Segment Start: GIVEN ENTRIES

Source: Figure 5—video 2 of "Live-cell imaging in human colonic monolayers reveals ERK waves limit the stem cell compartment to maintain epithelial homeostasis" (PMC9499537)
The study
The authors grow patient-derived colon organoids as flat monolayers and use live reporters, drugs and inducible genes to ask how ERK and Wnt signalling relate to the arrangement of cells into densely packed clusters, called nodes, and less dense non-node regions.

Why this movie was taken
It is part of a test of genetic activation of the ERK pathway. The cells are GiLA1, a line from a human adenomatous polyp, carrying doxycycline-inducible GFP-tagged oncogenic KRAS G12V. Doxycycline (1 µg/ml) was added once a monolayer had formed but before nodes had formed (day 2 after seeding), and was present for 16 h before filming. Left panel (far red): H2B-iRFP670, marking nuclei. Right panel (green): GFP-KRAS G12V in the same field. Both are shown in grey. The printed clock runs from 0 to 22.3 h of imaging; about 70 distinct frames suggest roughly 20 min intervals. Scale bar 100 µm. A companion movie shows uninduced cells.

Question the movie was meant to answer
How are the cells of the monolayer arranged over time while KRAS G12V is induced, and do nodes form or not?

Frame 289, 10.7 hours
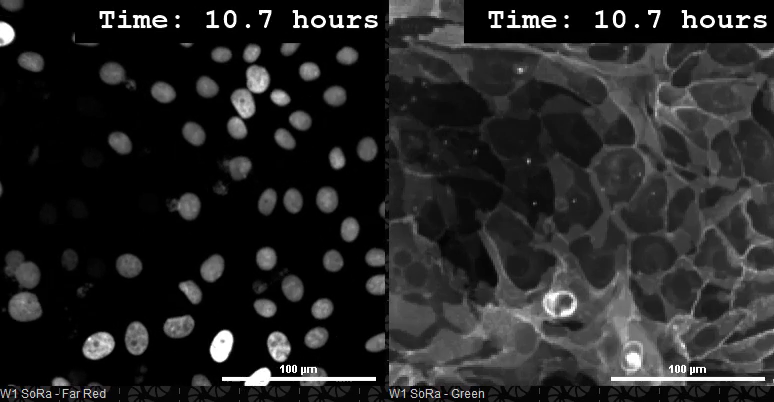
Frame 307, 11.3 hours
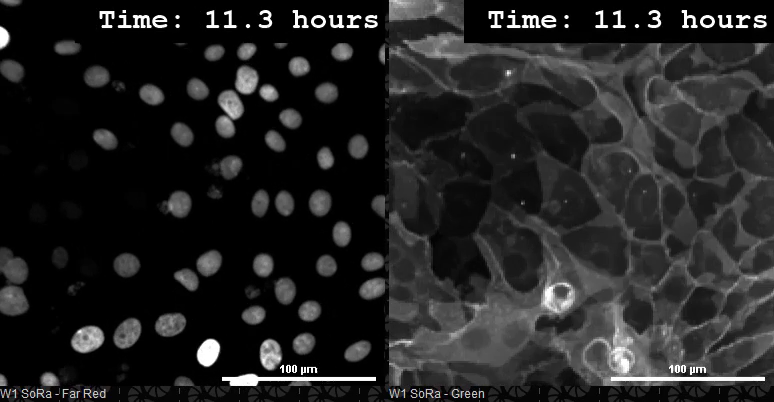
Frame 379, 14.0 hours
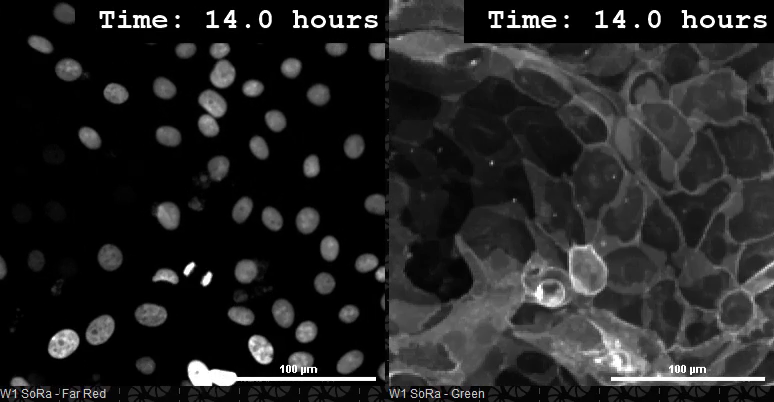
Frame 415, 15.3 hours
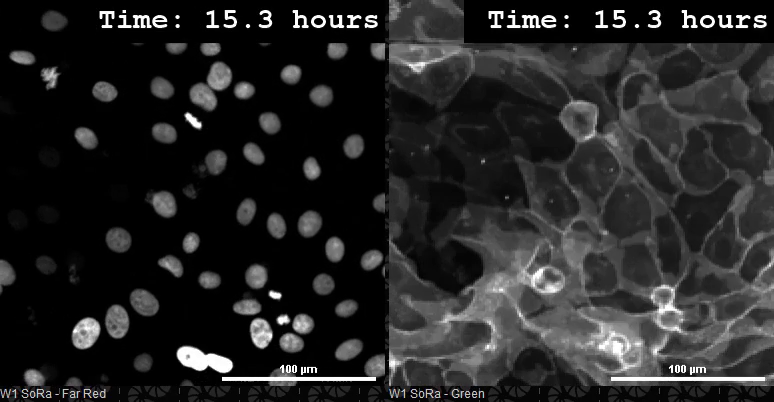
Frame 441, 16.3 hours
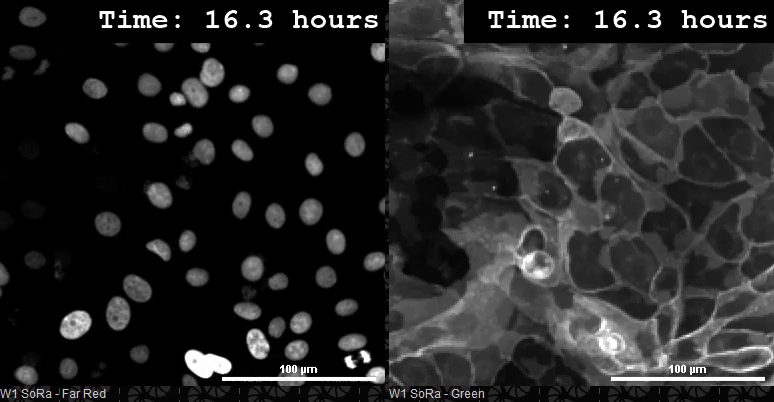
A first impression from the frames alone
KRAS-GFP-rich cells become concave interstitial bands while low-GFP neighbours become rounded islands. Frames show mostly thin polygonal borders early. From about 10 h, and strongly at 17-22 h, broad angular GFP-rich cells with concave edges fill the spaces between convex, smooth-edged dark cells. In other epithelia, RasV12 cells among normal cells are often compacted, repelled or extruded. Here the high expressers seem to be the spreading, wetting phase. Inference: KRAS dose differences create unequal cortical tension or adhesion, and this mosaic geometry, rather than uniform spreading, may help prevent node packing. A competing explanation is that overlapping lamellae show up only because they carry more GFP.

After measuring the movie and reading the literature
Bright KRAS bands may be overlapping cell margins
In human colon cell sheets making fluorescent oncogenic KRAS, about two thirds of the bright angular patches between darker rounded areas have no nearby cell as bright as themselves, so they are better read as flat edges of neighbouring cells lying over one another than as separate high-KRAS cells, while the remaining third could be bright cells.

The decisive tests, a z-stack, an independent membrane label and an uninduced sheet with visible margins, do not exist for this movie. What follows is limited by that.

As KRAS G12V-GFP accumulates, the colon sheet comes to look like dark, often rounded islands in a bright angular network. The first reader took the network to be high-KRAS cells spreading between rounded low-KRAS cells. The pattern is real, but its late onset is overstated. Contrast-scaled patches already exist at frame 1, and their area share is flat, 0.22 to 0.21; a second measure rises only from 0.15 to 0.20, while GFP doubles.

Are the bright patches cells? My first test counted nuclei inside patches and found almost none late (198/209 nucleus-free). It failed its control: it also found no nuclei in an area with visibly bright nucleated cells (0/67), because GFP over a nucleus is only 0.74 of that around it. I withdraw it as proof. A fairer test asks whether any adjacent nucleus is surrounded by GFP close to the patch level. Late, 81/267 patches (36% of area) have such a cell and 186/267 do not; for large patches 55/130 do. The same patches recur between frames; single late frames give 5/28, 9/29 and 7/24. So about two thirds have no owner of matching brightness, and one third may be bright cells. At least one such cell, concave and nucleated, is plain in the upper right.

The likeliest source of the ownerless patches is overlap of flat margins, two GFP-coated layers adding up. Late patches measure 0.91 of the sum of their two nearest cells, but shuffled patches come close, 65% against 53% within 15% of the sum. Patches rearrange faster than nuclei, Jaccard 0.38 against 0.65 at about an hour. Steps in GFP across nuclei are visible, but fall from 82/248 to 34/213. A single cell's thin margin looking brighter than its thick centre is not excluded. I put overlap as the main cause at about 65%.

The wetting idea lacks support: GFP goes with slightly closer nuclear spacing, not wider. Tension, adhesion, junction curvature and any role in preventing nodes are untested.

The source paper uses the movie only for lack of nodes; Fig 5G shows similar bands without comment, as far as I could see nothing in Fig 5 supplement 1 or the reporting form treats them. Overlapping cryptic lamellipodia, seen through mosaic labels, are known in MDCK sheets (PMC8784505), and RasV12 basal protrusions are described when EphA2 signalling is lost (PMC6548300). What remains new is a probable further instance in one field of one movie, of modest interest.

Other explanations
(1) High-KRAS cells spreading between rounded low-KRAS cells (the reader's): about 20% as the main account. For: 81/267 late patches could belong to a bright cell; at least one clear bright, nucleated, concave cell upper right at frames 541-603. Against: 186/267 have no such cell; GFP correlates with closer, not wider, nuclear spacing (rho -0.36, -0.35, -0.30 at frames 289, 459, 603; n 37, 40, 40; p 0.03, 0.03, 0.06) and not with nuclear area. Unequal tension or adhesion: untested. (2) Cell-shape/optical effect: GFP is lower over and near thick nucleated centres (nucleus/ring 0.74), so thin margins of one cell may look brighter than its centre in one optical plane; about 13%, not separable from overlap here. (3) Display brightness explains much of the apparent late onset (flat area share) but not the patches. (4) Dim-H2B cells: at x10 H2B gain three late frames show only debris and nuclear edges in patches; about 2%.

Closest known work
PMC8784505 (opened), the nearest: MDCK cells with mosaic LifeAct-mCherry/EGFP; cryptic lamellipodia beneath neighbours are scored as areas where two cells' signals overlap, and they grow and shrink. Same: a mosaic label revealing overlap of margins in a joined sheet. Differs: two colours make overlap unambiguous; kidney; no oncogene. Left as new: only the probable occurrence in KRAS G12V human colon monolayers. PMC10173786 (opened): separates junctional lamellipodia from basal cryptic ones (citing Ozawa 2020, not read). PMC6548300 (opened): RasV12 MDCK cells beside normal cells round up and contract, but spread, intermingle and form basal protrusions when ephrin-A/EphA2 signalling is lost; differs because all cells here were given doxycycline and vary in level. PMC6220176 (abstract only): protrusions trigger ERK pulses.

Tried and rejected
Nucleus-free patch counts: withdrawn as proof after the positive control failed. Share of the perinuclear ring inside the patch: failed hand-picked controls. Uninduced movie as geometry control: no GFP. ERK-KTR movies: margins unresolved. Dim-nucleus explanation: rejected. Higher GFP means more spread: not found, weakly the opposite. Guessed id PMC10623924 was irrelevant. Searches gave no report of KRAS-dose bands or margin overlap in colon organoid monolayers.

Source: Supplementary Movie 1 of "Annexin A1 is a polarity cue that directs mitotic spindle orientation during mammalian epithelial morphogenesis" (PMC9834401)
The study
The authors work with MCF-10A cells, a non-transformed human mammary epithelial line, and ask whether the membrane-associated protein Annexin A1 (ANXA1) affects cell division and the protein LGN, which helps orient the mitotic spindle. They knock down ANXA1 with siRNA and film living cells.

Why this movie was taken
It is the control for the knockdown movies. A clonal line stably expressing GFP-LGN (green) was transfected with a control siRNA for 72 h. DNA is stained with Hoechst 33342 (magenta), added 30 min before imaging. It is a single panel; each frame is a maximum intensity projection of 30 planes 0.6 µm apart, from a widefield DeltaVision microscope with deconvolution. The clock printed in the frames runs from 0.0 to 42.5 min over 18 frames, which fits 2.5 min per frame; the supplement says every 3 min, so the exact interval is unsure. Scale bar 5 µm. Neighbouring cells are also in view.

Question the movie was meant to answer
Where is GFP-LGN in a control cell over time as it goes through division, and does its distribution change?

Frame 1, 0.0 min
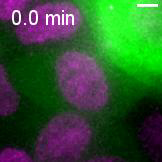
In a mammary epithelium, the angle at which a cell divides decides whether both daughters stay in the layer, and LGN helps set that angle. In interphase LGN lies outside the nucleus, in the cytoplasm and in some epithelia also at cell-cell contacts (MDCK cells, PMC5216124), while its partner NuMA is held in the nucleus. Once the nuclear envelope breaks down in mitosis, LGN can bridge membrane-anchored Gαi to NuMA, which brings in dynein; dynein then pulls on astral microtubules to position the spindle. The knockdown movies ask whether ANXA1 affects this cortical machinery; this cell, given control siRNA, shows how GFP-LGN behaves with ANXA1 presumably intact.

The central cell has not visibly entered mitosis. It is elongated, roughly 27 µm along an axis that runs out from beside the bright neighbour. Its Hoechst-stained chromatin fills a smooth oval nucleus about 16 µm long, with unevenly dense chromatin and darker patches that are probably nucleoli, and no individual chromosomes can be made out. The envelope therefore appears intact, in interphase or at most very early prophase. GFP-LGN is dim and diffuse in the surrounding cytoplasm, with no enrichment at the cell's edge; faint signal over the nucleus could come from cytoplasm above or below it in the projection. The neighbour beside it contains far more GFP-LGN, probably through higher expression or a rounder, thicker shape, and its glare could hide weak cortical signal on the facing side.

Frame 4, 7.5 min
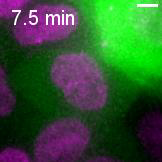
The central cell still keeps its genome behind what looks like an intact nuclear envelope, but the nucleus has begun to deform. It held its smooth oval through 5.0 min, then by 7.5 min its upper part bulges away from the bright neighbour and a shallow dent marks the side below the bulge. The force could come from either side of the envelope. In other cells, dynein pulling on the envelope near the centrosomes indents it in late prophase; in HeLa cells, inward nuclear deformations also increase in late G2 and early prophase, and the early transient ones arise away from centrosomes and track chromatin condensation (PMC10338514). Ordinary nuclear movement in interphase could look the same, and one frame cannot separate these.

The chromatin is finely granular, and the darker, probably nucleolar patches are less distinct in the bulging half. That would fit early condensation and nucleolar disassembly, though a shift in focus could also explain it; no separate chromosomes are visible.

GFP-LGN stays diffuse in the cytoplasm with no cortical enrichment, as expected while NuMA is presumably still confined to the nucleus.

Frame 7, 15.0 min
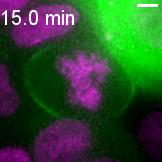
The central cell has entered mitosis and is now in prometaphase, and GFP-LGN has appeared on its cortex at the two ends of the cell's long axis. By 10.0 min a second dent faces the bright neighbour, giving the nucleus a waist. By 12.5 min its chromatin is coarsely clumped inside a still-smooth outline, so the earlier deformation was probably prophase, perhaps with a centrosome on each side. Envelope breakdown falls between 12.5 and 15.0 min: the smooth boundary is lost, leaving compact, brighter chromosomes with projecting arms, not yet aligned.

GFP-LGN shows at most a faint rim at 12.5 min, then clear arcs on two opposite sides at 15.0 min, the longer one away from the bright neighbour. The cell is still an oval, about 25 µm between the arcs and 18 µm across, so LGN marks the axis that was long before rounding. In HeLa cells, chromosome-derived Ran-GTP clears LGN from cortex within about 4 µm of the DNA, which leaves it free to collect at the ends of the long axis (PMC7521479); the gaps here fit that, but glare hides part of the rim. LGN probably binds Gαi at these sites, and NuMA freed from the nucleus can now join it. The cytoplasmic signal is no evidence of depletion: about half of its fall since 7.5 min is shared by neighbouring cells, and it does not fall further as the arcs form.

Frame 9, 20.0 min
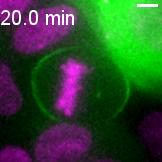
The cell has congressed its chromosomes into a plate, and the spindle is now apparently being pulled as a unit across the cytoplasm. Most chromosomes have aligned by 17.5 min; by 20.0 min the plate is narrower, with an arm or late chromosome still protruding at one end, so this is late prometaphase or early metaphase. Between those frames the plate moves about 4 µm away from the bright neighbour and tilts slightly, while the cell outline shifts far less.

A GFP-LGN focus appears between plate and near cortex at 17.5 min and travels with the plate, staying about 7 µm from it along the expected spindle axis. It is probably a spindle pole, where NuMA can hold LGN, although no matching focus is visible opposite.

GFP-LGN sharpens on the cortex facing both presumed poles. Unequal dynein pulling from these sites could explain the shift. The far arc now reaches past one plate end, so chromosome-based clearing alone fits less well.

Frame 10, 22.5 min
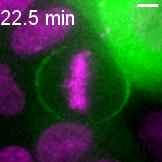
The spindle is now being drawn back toward the middle of the cell, so its earlier shift was an excursion rather than a settled position, and may be one swing in an oscillation. The plate, tighter and close to full metaphase apart from an arm protruding midway along its far side, moves about 2 µm back toward the bright neighbour and turns by several degrees, undoing most of its earlier tilt. The far cortex follows inward by about 1 µm while the near cortex stays put. This continues mitotic rounding: the distance between the two LGN arcs has shortened from about 25 µm at 15.0 min to about 22 µm. Rounding thus accounts for only part of the plate's movement, and pulling by dynein could have shifted in favour of the near cortex.

GFP-LGN persists on both pole-facing cortices. The far arc has retreated from the upper plate end and the near arc extends farther below, leaving a gap beside the lower plate end. This revives chromosome-based clearing as an explanation, perhaps acting with a delay as the plate moves. The presumed polar focus is no longer distinct, so its identity remains uncertain.

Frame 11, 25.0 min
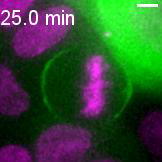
The spindle overshoots the cell's middle, which strengthens the case that it is oscillating. The plate moves nearly 4 µm toward the bright neighbour and ends about 2 µm past the midpoint between the two LGN arcs, after lying about 1 µm short of it. The far cortex also draws in by a little over 1 µm while the near one hardly moves, so the cell is still rounding, but most of the plate's movement is inside the cell. It is still in metaphase: one plate, slightly kinked, with no sister separation.

GFP-LGN remains at both polar cortices, so LGN does not switch sides, but its balance shifts: the near arc weakens by about a quarter as the plate approaches, while the far arc strengthens by about 40%. In flat HeLa cells, LGN falls on the cortex near the chromatin and recovers elsewhere, a feedback that can move the spindle back and forth (PMC7521479). The plate is still about 8 µm from the near pole, farther than the roughly 4 µm over which that clearing acts, so another route is possible. Plk1, for instance, can strip dynein from the cortex while LGN stays (PMC8047419); dynein is unlabelled here.

The near arc's lower end has retreated as the plate approached, fitting chromosome-based clearing. The far arc's lower end also draws back slightly, although the plate moved away.

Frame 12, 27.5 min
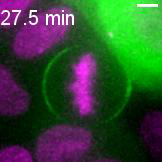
The spindle has reversed again, and this second reversal makes oscillation the best reading of its movements. The plate moves a little under 3 µm away from the bright neighbour, from about 2 µm past the midpoint between the LGN arcs to roughly 0.8 µm short of it. Both polar cortices stay almost still, now about 20 µm apart, so rounding is nearly complete and the spindle itself is moving within the rounded cell. The swing is smaller than the last, and it may be damping toward the centre, although 2.5 min sampling could miss the turning points. The plate is straighter, with a bump still protruding midway along its far side and no sister separation: still metaphase.

GFP-LGN again stays on both polar cortices. The near arc, weaker when the plate lay close, regains its brightness as the plate leaves, while the far arc holds steady. The amount of LGN at the near pole therefore follows the plate's distance in this swing. That could be cause or consequence of the movement, and dynein activity or microtubule contact could still set the pull. The near arc's lower end also extends about 2 µm as the plate recedes, which fits chromosome-based clearing. The far arc does not retreat as the plate approaches, and its lower end is no shorter.

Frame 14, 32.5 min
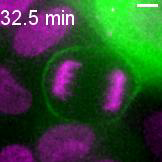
The cell satisfies its spindle checkpoint and enters anaphase from a centred spindle. At 30.0 min the plate still lies within about 0.5 µm of the midpoint between the LGN arcs, fitting damped oscillation, but has broadened from about 4 to 6 µm, probably early sister separation, although a tipped plate would look similar. By 32.5 min two chromatid sets lie nearly 13 µm apart, with arms on the far set trailing inward, as when kinetochores are pulled poleward. Such a wide separation in projection indicates that the division axis lies largely in the imaging plane.

The cell lengthens by about 2 µm, mainly on the side of the bright neighbour, but no furrow is clear. Spindle elongation probably contributes.

GFP-LGN stays sharp through 30.0 min, then dims by roughly a third to a half at the two polar cortices, while the far arc extends toward the equator. Departing chromosomes could relieve equatorial exclusion and clear the poles, since each set now lies only 4-5 µm from its polar cortex; bleaching or cortical stretching could also dim it. In other cells, anaphase NuMA can bind the membrane without LGN, so pulling need not weaken.

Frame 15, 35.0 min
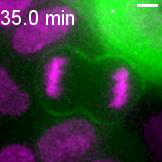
The cell has started cytokinesis, with a furrow placed to give each daughter one chromatid set. The cortex pinches in from both sides, narrowing the waist from about 17 to 11-12 µm. The furrow crosses midway between the sets and nearly perpendicular to their axis, as expected if the anaphase spindle locally activates RhoA and actomyosin, though neither is labelled. The sets move from nearly 13 to 16 µm apart, slower than the initial separation, and their trailing arms have drawn into compact bars. The cell also seems to lengthen by about 2 µm, consistent with anaphase B.

GFP-LGN has nearly faded from both polar cortices and now lines the furrow's flanks. Along the side away from the bright neighbour, where glare matters less, this cortex had no distinct arc midway between the sets at 32.5 min, so signal has been gained there while it was lost at the poles. Uniform bleaching therefore explains the pattern poorly. The far set lies less than 4 µm from its polar cortex, close enough for the chromatin-based clearing described in HeLa cells (PMC7521479), and the same signal would have lifted from the equator as the sets left. Membrane seen edge-on or gathered by the furrow could exaggerate the gain; specific recruitment to the furrow is not established.

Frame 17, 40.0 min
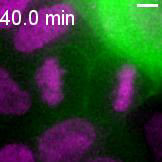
The cell is completing furrow ingression and entering telophase, while LGN leaves most of the cortex. The chromatid sets move from about 16 to 17.6 µm apart by 37.5 min and then barely farther, so segregation is essentially over. Both sets look dimmer and smoother while neighbouring nuclei dim much less. Each spreads over a larger area with little change in its total Hoechst signal, the far one more, suggesting chromatin is decondensing as nuclei reform; the far set may also have tipped.

The furrow deepens from both sides at 37.5 min. By 40.0 min GFP-LGN marks two segments of the boundary between the daughters, separated by a weaker stretch of roughly 4 µm. The daughters are probably still joined there by a narrowing bridge: in this study's tubulin-labelled control, a compact midzone bundle about as wide is still present 10 min after sister separation. Abscission cannot be judged.

GFP-LGN fades along the furrow flanks, while the cytoplasm of the daughters holds nearly steady although neighbouring cells look dimmer at 40.0 min. That is consistent with release into the cytosol as mitotic phosphorylation falls, though glare and daughters flattening could contribute. The remaining line could be residual LGN, brightened because two membranes lie together, rather than new recruitment.

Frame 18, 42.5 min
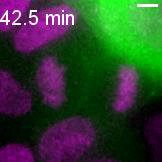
The daughters are rebuilding interphase nuclei, and GFP-LGN has nearly returned to the diffuse cytoplasmic state in which it began. The chromatid sets stay about 18 µm apart, so segregation has ended. The far set is dimmer and fills a more even oval, and the near set, still a compact bar at 40.0 min, has widened by more than half a micrometre. Since 40.0 min both sets have spread while their total Hoechst signal has barely changed, so both are probably decondensing, the near one later. Envelope reassembly is unlabelled.

The two sharp GFP-LGN segments between the daughters have blurred into a faint band about 3 µm wide, with roughly half to two-thirds of the segments' contrast. LGN may be dispersing from there too, although a boundary tilting out of the imaging axis would look similar. Bridge closure and abscission cannot be judged.

In this control cell, then, LGN is cytoplasmic before mitosis, holds both polar cortices from prometaphase through metaphase, gives way at the poles to the equatorial cortex and furrow in anaphase, then disperses. Metaphase spindle swings occurred without LGN switching sides, although the near arc weakened when the plate came close. Whether any step needs ANXA1 requires the knockdown movies.

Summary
LGN, bound to membrane-anchored Gαi, is known to bring NuMA and dynein to the mitotic cortex, where dynein pulls astral microtubules to position the spindle. Here GFP-LGN starts diffuse in the cytoplasm of an elongated cell while the nucleus deforms (7.5-10.0 min) and its chromatin condenses (12.5 min). The envelope probably breaks down between 12.5 and 15.0 min, and LGN arcs appear at the two ends of the cell's long axis. The cell rounds up, from about 25 to 20 µm between the arcs (15.0-27.5 min). Chromosomes congress by 17.5-20.0 min, and the metaphase plate swings between the arcs until about 27.5 min, then settles near the centre. Its plane stays roughly perpendicular to the line joining the arcs, so the cell divides along its original long axis. Sister separation may begin by 30.0 min and is clear at 32.5 min, as polar LGN dims. A furrow cuts midway between the chromatid sets at 35.0 min, with LGN along its flanks. LGN then leaves most of the cortex, and by 42.5 min the chromatin is probably decondensing while LGN is largely diffuse again, apart from a faint band between the daughters.

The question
Yes, GFP-LGN changes its distribution with mitotic stage. It is diffuse before mitosis (0.0 min), forms arcs on both pole-facing cortices from prometaphase through metaphase (15.0-30.0 min), fades from the poles in anaphase while appearing on equatorial cortex that lacked it, the furrow flanks (32.5-35.0 min), and largely disperses by 42.5 min. The movie answers clearly for the main sequence in this cell, best shown at 0.0, 20.0, 25.0, 35.0 and 42.5 min. It answers only partly for how much LGN each side holds, because the neighbour's glare overlaps the near cortex, overall brightness steps between some frames and the images are projections. One control cell cannot show how variable this is or what ANXA1 contributes.

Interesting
First, the plate swings by 2-4 µm (17.5-27.5 min) while LGN stays on both cortices but shifts in balance: the near arc weakens by about a quarter when the plate comes close at 25.0 min, then recovers. In HeLa cells, feedback between chromatin and cortical LGN can drive spindle movement (PMC7521479); dynein activity or microtubule contact could also be responsible. The movement is certain, the LGN change rests on one swing, and the mechanism is a guess. Faster imaging with tagged dynein and spindle poles, with and without Plk1 or Ran inhibition, would test it.

Second, LGN appears on the furrow flanks as it leaves the poles (32.5-35.0 min). Chromosomes nearing the poles could exclude it there and free the equator, or it could be recruited equatorially. The pattern is fairly certain, though edge-on membrane may exaggerate it. A membrane marker, photobleaching and perturbed Ran-GTP could separate these explanations.

Third, the nucleus acquires dents on opposite sides (7.5-10.0 min), roughly the sides where LGN arcs later form, and these also face the ends of the cell's long axis. Centrosomes or cell shape may set the division axis before LGN reaches the cortex, or the dents may reflect chromatin condensation, as in HeLa cells (PMC10338514). I am unsure, since centrosomes are unlabelled and this is one cell. Imaging labelled centrosomes in many cells of different shape, with LGN depleted, would test it.

Segment End: GIVEN ENTRIES

> WHAT THE TASK REQUIRES: Copy each line containing the word "goes" from the data.

> REPLY:
The wetting idea lacks support: GFP goes with slightly closer nuclear spacing, not wider. Tension, adhesion, junction curvature and any role in preventing nodes are untested.
Where is GFP-LGN in a control cell over time as it goes through division, and does its distribution change?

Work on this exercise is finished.